Aus unserer Sicht kann der stetigen Überlastung der kriminalpolizeilichen Sachbearbeitung nur durch diese deutliche Anhebung entgegnet werden. Dies vor dem Hintergrund, dass der „K-Anteil“ in den Präsidien Ost-, Nord- und Westhessen zwischen 18% und 21% liegt und ungeachtet der Tatsache, dass eine nicht unbeträchtliche Zahl von Kolleginnen und Kollegen darunter subsumiert werden muss, die nicht an der „kriminalpolizeilichen Front“ arbeiten. Soweit – so schlecht.

Auch das leider zum Dauerthema avancierte Attraktivitätsproblem der Kriminalpolizei wurde tiefgehend mit Herrn Münch erörtert und verdeutlicht, dass es an der Zeit ist, einschneidende Verbesserungen einzuleiten, durch die die derzeit noch vorhandene hohe Motivation der Kolleginnen und Kollegen erhalten bleibt und dafür gesorgt wird, dass auch künftig ausreichend Bewerberinnen und Bewerber Interesse an einer kriminalpolizeilichen Verwendung zeigen.

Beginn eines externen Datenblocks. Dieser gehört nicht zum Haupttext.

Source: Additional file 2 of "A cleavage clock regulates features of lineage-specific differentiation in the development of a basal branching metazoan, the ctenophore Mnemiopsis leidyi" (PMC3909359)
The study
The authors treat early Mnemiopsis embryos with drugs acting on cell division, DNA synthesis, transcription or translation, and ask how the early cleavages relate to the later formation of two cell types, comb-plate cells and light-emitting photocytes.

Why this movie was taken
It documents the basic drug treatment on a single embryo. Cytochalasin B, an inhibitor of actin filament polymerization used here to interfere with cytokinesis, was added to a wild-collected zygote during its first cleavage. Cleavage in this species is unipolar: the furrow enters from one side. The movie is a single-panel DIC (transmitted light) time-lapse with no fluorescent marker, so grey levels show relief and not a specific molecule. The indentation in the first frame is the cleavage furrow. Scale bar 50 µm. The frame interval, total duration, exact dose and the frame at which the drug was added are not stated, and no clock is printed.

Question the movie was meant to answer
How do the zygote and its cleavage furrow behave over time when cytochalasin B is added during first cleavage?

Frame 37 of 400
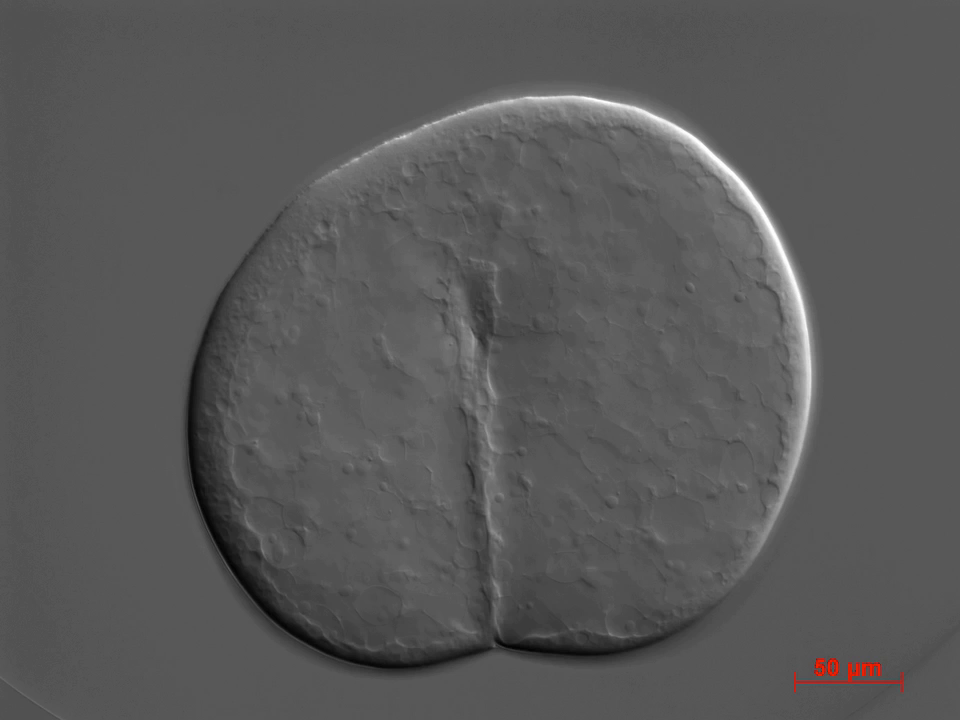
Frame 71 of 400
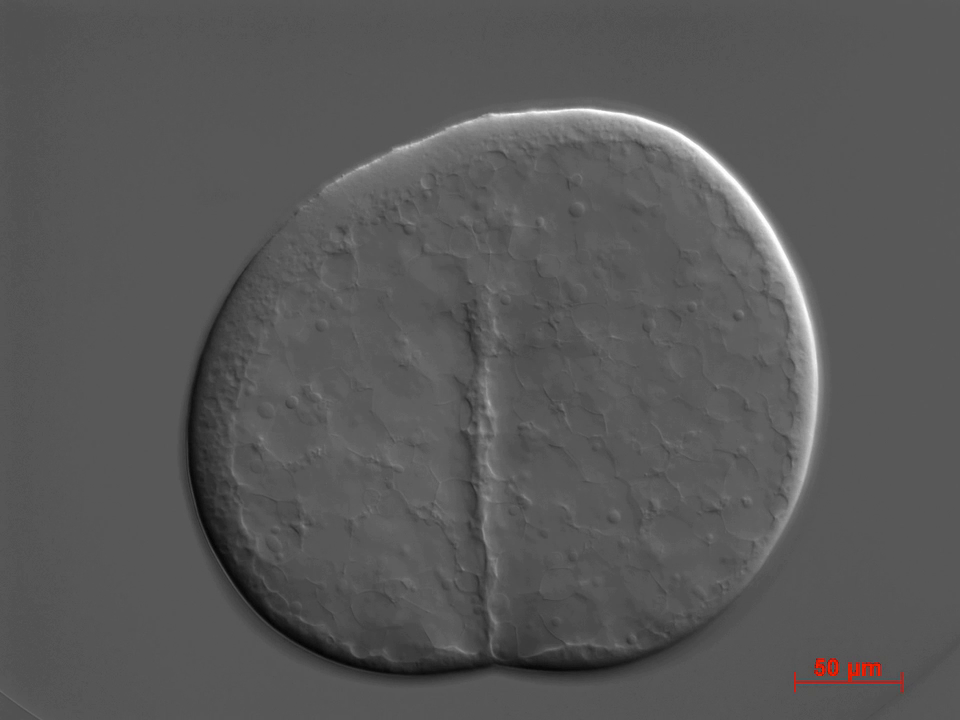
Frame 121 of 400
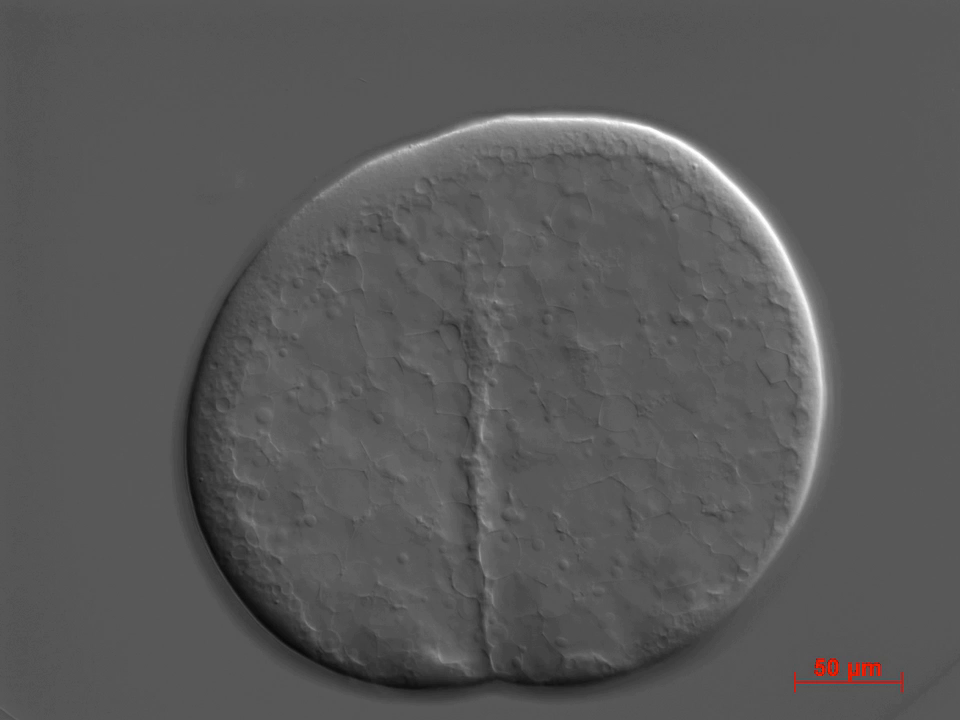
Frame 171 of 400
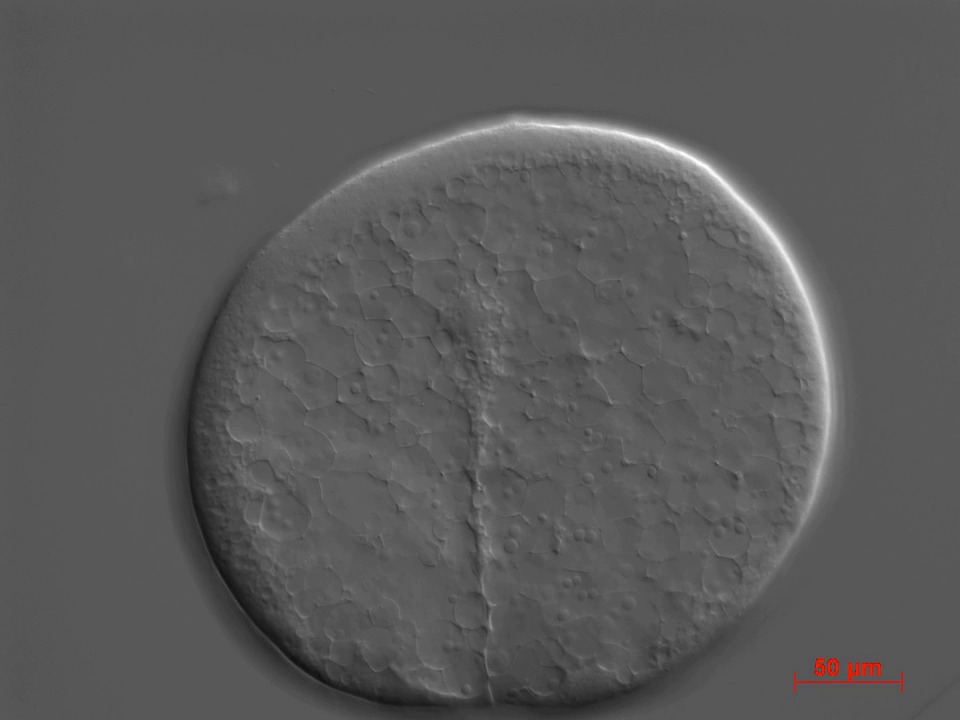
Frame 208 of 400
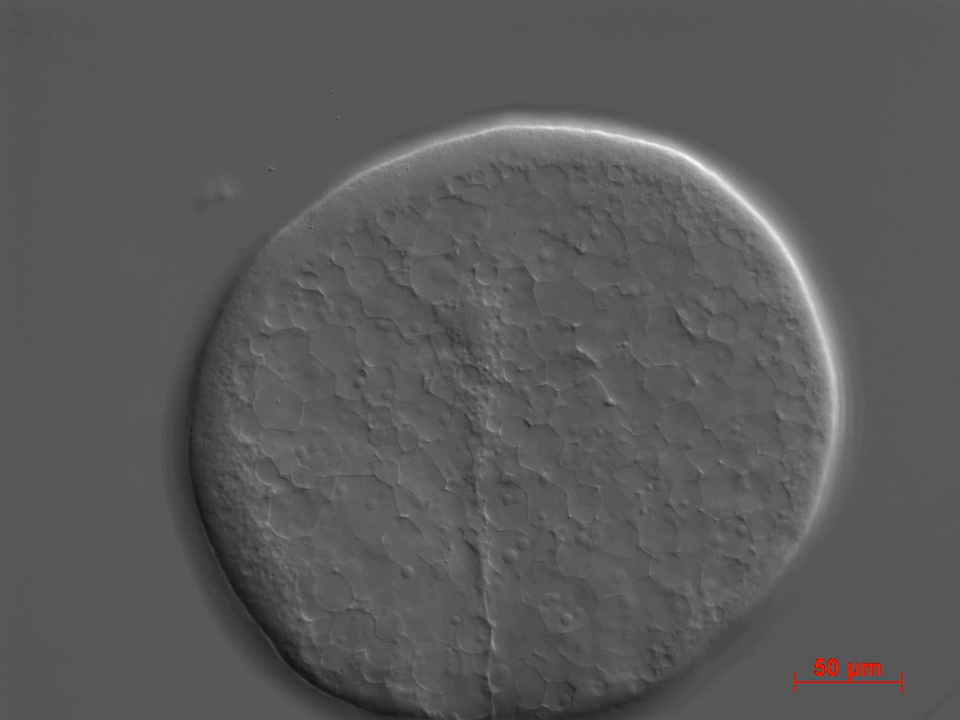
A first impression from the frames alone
The failed furrow withdraws as a closed double wall, without peeling open. Seen: the seam slid about 12 µm toward the outer surface in each of frames 37-71, 71-121 and 121-171, clearly more than the yolk beside it. The two walls stayed pressed together and the outer notch flattened. Established: furrow regression is often pictured as a reopening cleft, and ctenophores are reported to lack parts of the usual cell-cell adhesion complexes. Inference: something other than fresh actin holds the walls together, such as an extracellular coat, incomplete abscission or pressure from the rounding lobes, while the surface takes up the sheet from its outer end.

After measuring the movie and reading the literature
Blocked cleavage furrow retreats while its walls stay closed
In one drug-treated comb-jelly egg, the two walls of a half-made division furrow stayed together in the imaged plane while the line between them moved outward, mostly because the egg's own edge bulged out with it and only slightly because wall was lost at the surface.

What cannot be tested comes first: this is one embryo in one DIC plane, without membrane label, clock or solvent control. Cause, out-of-plane opening and membrane fate are therefore untested.

A ctenophore egg divides by a furrow cutting in from one side; cytochalasin B stops it part-way. The first reader proposed that the failed furrow withdraws as a closed double wall, taken up by the surface at its outer end and held shut by something other than fresh actin.

The motion is real. The outer part of the seam moves outward about 12 µm by frame 71, 24 by 121 and 38 by 171. Flanking yolk lags, with a smooth fall-off. The walls do not open in the imaged plane: separation across the seam falls from 5.9-8.6 to 3.6-4.5 µm in 3 of 3 row bands, against 14-20 µm in the open furrow of frame 1.

The account of that motion needs correcting. The notch travels about 29 µm itself and the egg's centre drifts about 14 µm the same way. The inner end lags, so tracked seam lengthens instead of withdrawing along its whole length. The visible line fades from its inner end into a granular patch, later leaving fragments near the rim.

One result favours the first reader. Points on the outer seam gain 5-8 µm on the egg's edge; most well-tracked off-seam points do not. Some wall is thus shortened or lost in the outermost stretch. At 3-5% of seam length it is a minor part, and folding or tracking against a blurred rim could also give it.

Closed walls need no special cause at this stage. They already touch by frames 24-31, as in the untreated embryo. The egg is broader after the cut, which may press them together. The paper says arrested blastomeres adhere tightly for hours, and Figure 4A shows a closed interface. Newer work reports cadherin-catenin interactions in this species, which weakens the adhesion puzzle.

My best explanation, about 65% likely, is rounding-up: once furrow tension fails, the notch springs out and carries a closed seam. That is inferred from the movement alone. Inner wall loss is possible, but rim sharpness falls steadily, so focus may explain part of the fading.

The paper reports regression and adhesion, not this geometry. Eight searches found no closer case, but the classical ctenophore literature is largely outside this archive.

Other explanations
1. Surface takes up the double wall from its outer end (first reader). As the main route, about 0.1; as a minor part, about 0.5. For: the 5-8 µm excess, with little or none in most off-seam tracks. Against: it is 3-5% of seam length while the notch moved about 29 µm; folding or compression of the outer stretch, or a patch pinned to the rim, would look the same.
2. Wall lost or vesiculated from the inner end. About 0.25, compatible with the best explanation. For: the tip becomes a granular patch, fragments remain near the rim. Against: focus shift; granules need not be membrane.
3. Compression, spreading and drift as contributors. About 0.4. For: area jump and drift. Against: drift alone cannot give the lateral fall-off.
4. Walls separate above or below the plane. About 0.25, untested.
5. Special actin-independent adhesion or coat. Untested; pressure or slow relaxation may suffice.

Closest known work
Nearest: PMC3909359 (opened), the same embryo: reports regression and tight adhesion under cytochalasin. Left as new: the seam and notch measurements and the closed in-plane geometry.
PMC5484709 (opened by keyword): human parthenotes whose furrow appears and then recovers into one cell; same outcome, no drug, closed walls not described in passages seen.
PMC7290713 (opened by keyword): mouse 2-cell embryos in cytochalasin B; cites loss of adhesion after long treatment, opposite in sign.
PMC7441587 (opened by keyword): argues ctenophores lack a full set of adhesion proteins.
PMC13245172 (opened by keyword): cadherin-catenin interactions in Mnemiopsis, citing beta-catenin at cell contacts. PMC12412431 (opened by keyword): beta-catenin localization there. They weaken the adhesion puzzle; no furrow regression in passages returned.
PMC7349700 (abstract opening only): unilateral furrows in Dictyostelium, ingression.

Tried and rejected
Duplicate frames: none. Pure drift: rejected by the lateral fall-off. Half-width as gap measure: erratic, 6-39 px; replaced by bright-dark separation with frame 1 as known-open control, although frames 16 and 31 gave mixed values. Automatic notch edge failed in frames 96, 146, 160 and 171; threshold edge used, and its inner version rejected as inconsistent. Off-seam columns used as control for the seam-to-edge excess; many off-seam tracks had large round-trip errors (up to 32 px) and were not relied on. S1's gaps at 117-129 are a visual control only.

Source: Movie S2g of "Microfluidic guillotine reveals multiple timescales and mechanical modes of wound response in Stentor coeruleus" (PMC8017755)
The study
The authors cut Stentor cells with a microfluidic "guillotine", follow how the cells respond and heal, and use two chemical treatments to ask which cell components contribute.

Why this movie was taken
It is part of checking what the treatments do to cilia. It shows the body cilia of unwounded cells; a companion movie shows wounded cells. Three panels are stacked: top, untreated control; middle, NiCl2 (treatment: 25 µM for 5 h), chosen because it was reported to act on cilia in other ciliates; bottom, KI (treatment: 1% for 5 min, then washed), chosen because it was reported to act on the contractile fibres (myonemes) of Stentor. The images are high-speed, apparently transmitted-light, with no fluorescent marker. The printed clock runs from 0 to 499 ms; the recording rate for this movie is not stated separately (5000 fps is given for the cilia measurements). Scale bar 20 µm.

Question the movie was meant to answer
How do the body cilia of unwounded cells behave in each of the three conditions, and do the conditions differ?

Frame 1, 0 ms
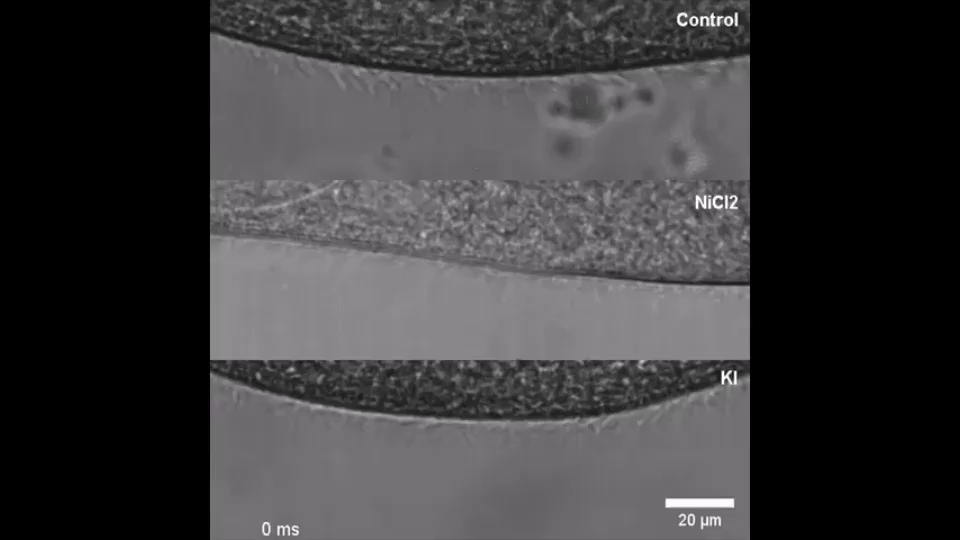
Each panel shows the flank of one intact Stentor, a single giant cell whose cortex carries longitudinal rows of body cilia. Each cilium is a membrane-covered microtubule axoneme rooted in a basal body. From work on cilia generally, axonemal dyneins use ATP to slide neighbouring microtubules, and anchoring turns that sliding into bending. Many cilia beating slightly out of phase with their neighbours push water along the cell for swimming and local flow. Beneath the cortex lie the myonemes, calcium-triggered contractile fibres that shorten the whole cell.

The experiment asks whether nickel, reported to act on cilia in other ciliates, stops this beat, and whether KI, aimed at the myonemes, spares it.

At 0 ms all three cells have a smooth, continuous margin and still carry cilia. Control cilia project as slanted hairs several micrometres long, pointing at varied angles, as expected if caught at different beat phases. KI cilia look similar, clearest where the margin curves away. The NiCl2 cell shows a shorter, fainter fringe, which could mean cilia lying against the surface, partial loss, or simply a different focal plane; its paler cytoplasm may likewise reflect thickness or lighting. A single frame cannot separate beating from arrested cilia, so motility remains open.

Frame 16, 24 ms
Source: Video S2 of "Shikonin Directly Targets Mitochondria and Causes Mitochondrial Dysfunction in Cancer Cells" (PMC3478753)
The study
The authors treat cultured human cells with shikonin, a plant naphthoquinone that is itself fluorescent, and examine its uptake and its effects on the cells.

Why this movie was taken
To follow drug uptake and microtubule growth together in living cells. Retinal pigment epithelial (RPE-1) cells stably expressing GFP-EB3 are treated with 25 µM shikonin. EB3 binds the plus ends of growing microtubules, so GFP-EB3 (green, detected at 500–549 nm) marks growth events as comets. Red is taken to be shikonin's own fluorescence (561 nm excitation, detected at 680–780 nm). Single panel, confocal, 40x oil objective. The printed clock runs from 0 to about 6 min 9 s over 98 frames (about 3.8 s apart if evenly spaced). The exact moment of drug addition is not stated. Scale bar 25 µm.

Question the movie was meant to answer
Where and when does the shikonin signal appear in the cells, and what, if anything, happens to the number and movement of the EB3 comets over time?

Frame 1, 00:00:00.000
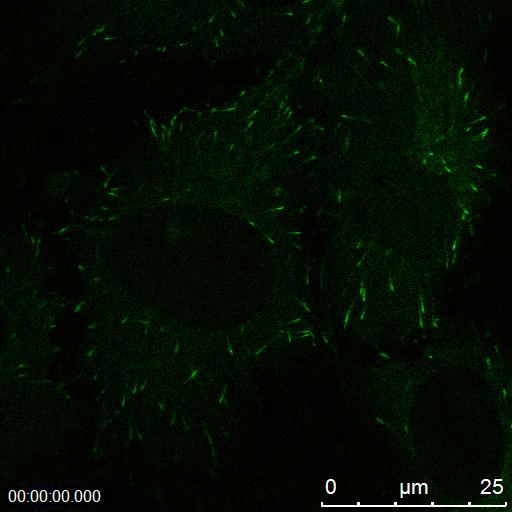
These RPE-1 cells are flat, interphase epithelial cells whose microtubules are still growing in every cell in view. Microtubules in such cells typically start at the centrosome and Golgi and extend outward, adding GTP-tubulin at their plus ends. EB3 recognises the nucleotide-dependent lattice at a growing tip and leaves as that lattice matures, so each GFP-EB3 comet marks an end that is polymerizing now; paused and shrinking ends largely lose it.

Here about 200 comets, mostly 1–2 µm long, fill the cytoplasm and point mostly along the radius of each cell, densest toward the margins. Some bend along a cell edge, and a few skirt the large, dim oval that is probably the central cell's nucleus, which excludes most GFP-EB3. The faint haze between comets is the unbound, cytosolic pool. Direction and speed cannot be read from one frame, but elongated comets rather than dots suggest brisk growth.

Shikonin's own fluorescence is not detectable inside the cells, so drug has either not arrived or not accumulated enough to be seen. This frame therefore serves as the baseline. The experiment asks where this small, lipophilic naphthoquinone collects, how quickly, and whether EB3-decorated growth falters as it enters.

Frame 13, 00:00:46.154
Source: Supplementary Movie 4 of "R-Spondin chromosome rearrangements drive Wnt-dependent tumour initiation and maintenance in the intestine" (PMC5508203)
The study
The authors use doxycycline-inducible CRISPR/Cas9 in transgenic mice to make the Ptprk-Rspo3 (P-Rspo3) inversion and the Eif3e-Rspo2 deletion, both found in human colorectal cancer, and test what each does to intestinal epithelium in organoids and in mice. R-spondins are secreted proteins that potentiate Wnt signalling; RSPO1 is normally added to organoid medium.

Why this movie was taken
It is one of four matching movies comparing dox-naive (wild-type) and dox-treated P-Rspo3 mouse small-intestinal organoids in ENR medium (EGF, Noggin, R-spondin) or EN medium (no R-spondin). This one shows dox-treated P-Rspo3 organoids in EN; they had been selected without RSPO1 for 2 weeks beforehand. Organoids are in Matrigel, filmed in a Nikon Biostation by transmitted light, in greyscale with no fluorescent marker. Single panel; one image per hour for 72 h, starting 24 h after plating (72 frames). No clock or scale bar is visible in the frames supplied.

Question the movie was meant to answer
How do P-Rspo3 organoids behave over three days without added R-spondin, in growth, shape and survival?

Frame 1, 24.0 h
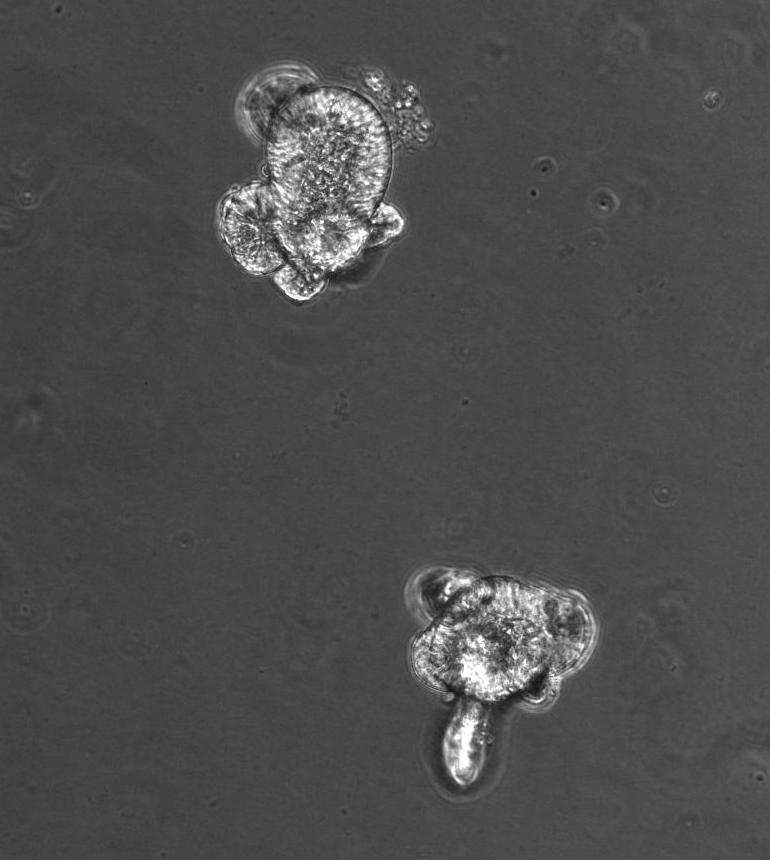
Each of these two organoids is a closed sheet of mouse small-intestinal epithelium, its apical side facing a central lumen and its basal side the Matrigel. In normal organoids, the buds are crypt-like: Lgr5+ stem cells sit among Paneth cells that supply Wnt3, and their progeny move into the central, villus-like body, differentiate and are shed into the lumen. R-spondin sustains this by binding LGR receptors and drawing off RNF43/ZNRF3, the ligases that otherwise remove Frizzled from the stem-cell surface. Without it, wild-type crypts typically lose their stem cells and the organoid dies within days. The Ptprk-Rspo3 inversion should place Rspo3 under the Ptprk promoter, so these epithelial cells could make their own ligand; the EN medium tests whether that is enough.

One day after plating, both epithelia are intact and already budded. The upper organoid has a thick wall of tall, radially aligned columnar cells around a granular lumen that probably holds mucus and shed cells, with several short buds; the lower one bears similar lobes and one elongated, crypt-like bud. The loose rounded cells beside the upper organoid are probably dead cells or plating debris. Two weeks of prior selection makes Wnt self-sufficiency likely, but a single frame cannot show continued growth.

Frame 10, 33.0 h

Unter der Rubrik „Nachgefragt“ wurde nochmals auf ein Schreiben des BDK Hessen an Herrn Minister Beuth hingewiesen, in dem der Landesvorsitzende Dirk Peglow erneut die Forderung formulierte, die hessischen Kriminalbeamtinnen und -beamten ebenfalls bei den in § 112 HBG formulierten Ausnahmen zur vorzeitigen Versetzung in den Ruhestand zu berücksichtigen (Stichwort berücksichtigungsfähige Belastungszeiten).

Gewissermaßen vorausahnend wurde Herr Münch daran erinnert, dass die Kolleginnen und Kollegen der Kriminalpolizei bei anstehenden Hebungsprogrammen eine deutliche Berücksichtigung finden müssen und ein diesbezüglicher „Hinweis“ aus dem Landespolizeipräsidium an die hessischen Behördenleiter aus BDK-Sicht wünschenswert ist.

Diesem Gedanken folgend sind wir sehr gespannt, wie das von Herrn Minister Beuth am 08.09.17 verkündete Sicherheitspaket II Wirkung zeigt in dem, neben 240 zusätzlichen Ausbildungsstellen für 2018 und 2019 sowie 18,9 Millionen Euro für Ausrüstung und Ausstattung unter anderem auch 424 Stellenhebungen für beide Jahre vorgesehen sind.

Wir werden die Ansiedelung dieser Stellen mit Interesse begleiten, sind sie doch aus unserer Sicht die Grundlage für die Umsetzung einer langjährigen BDK-Forderung, alle Sachbearbeiterinnen und Sachbearbeiter standardisiert in die Besoldungsgruppe A 11 zu befördern.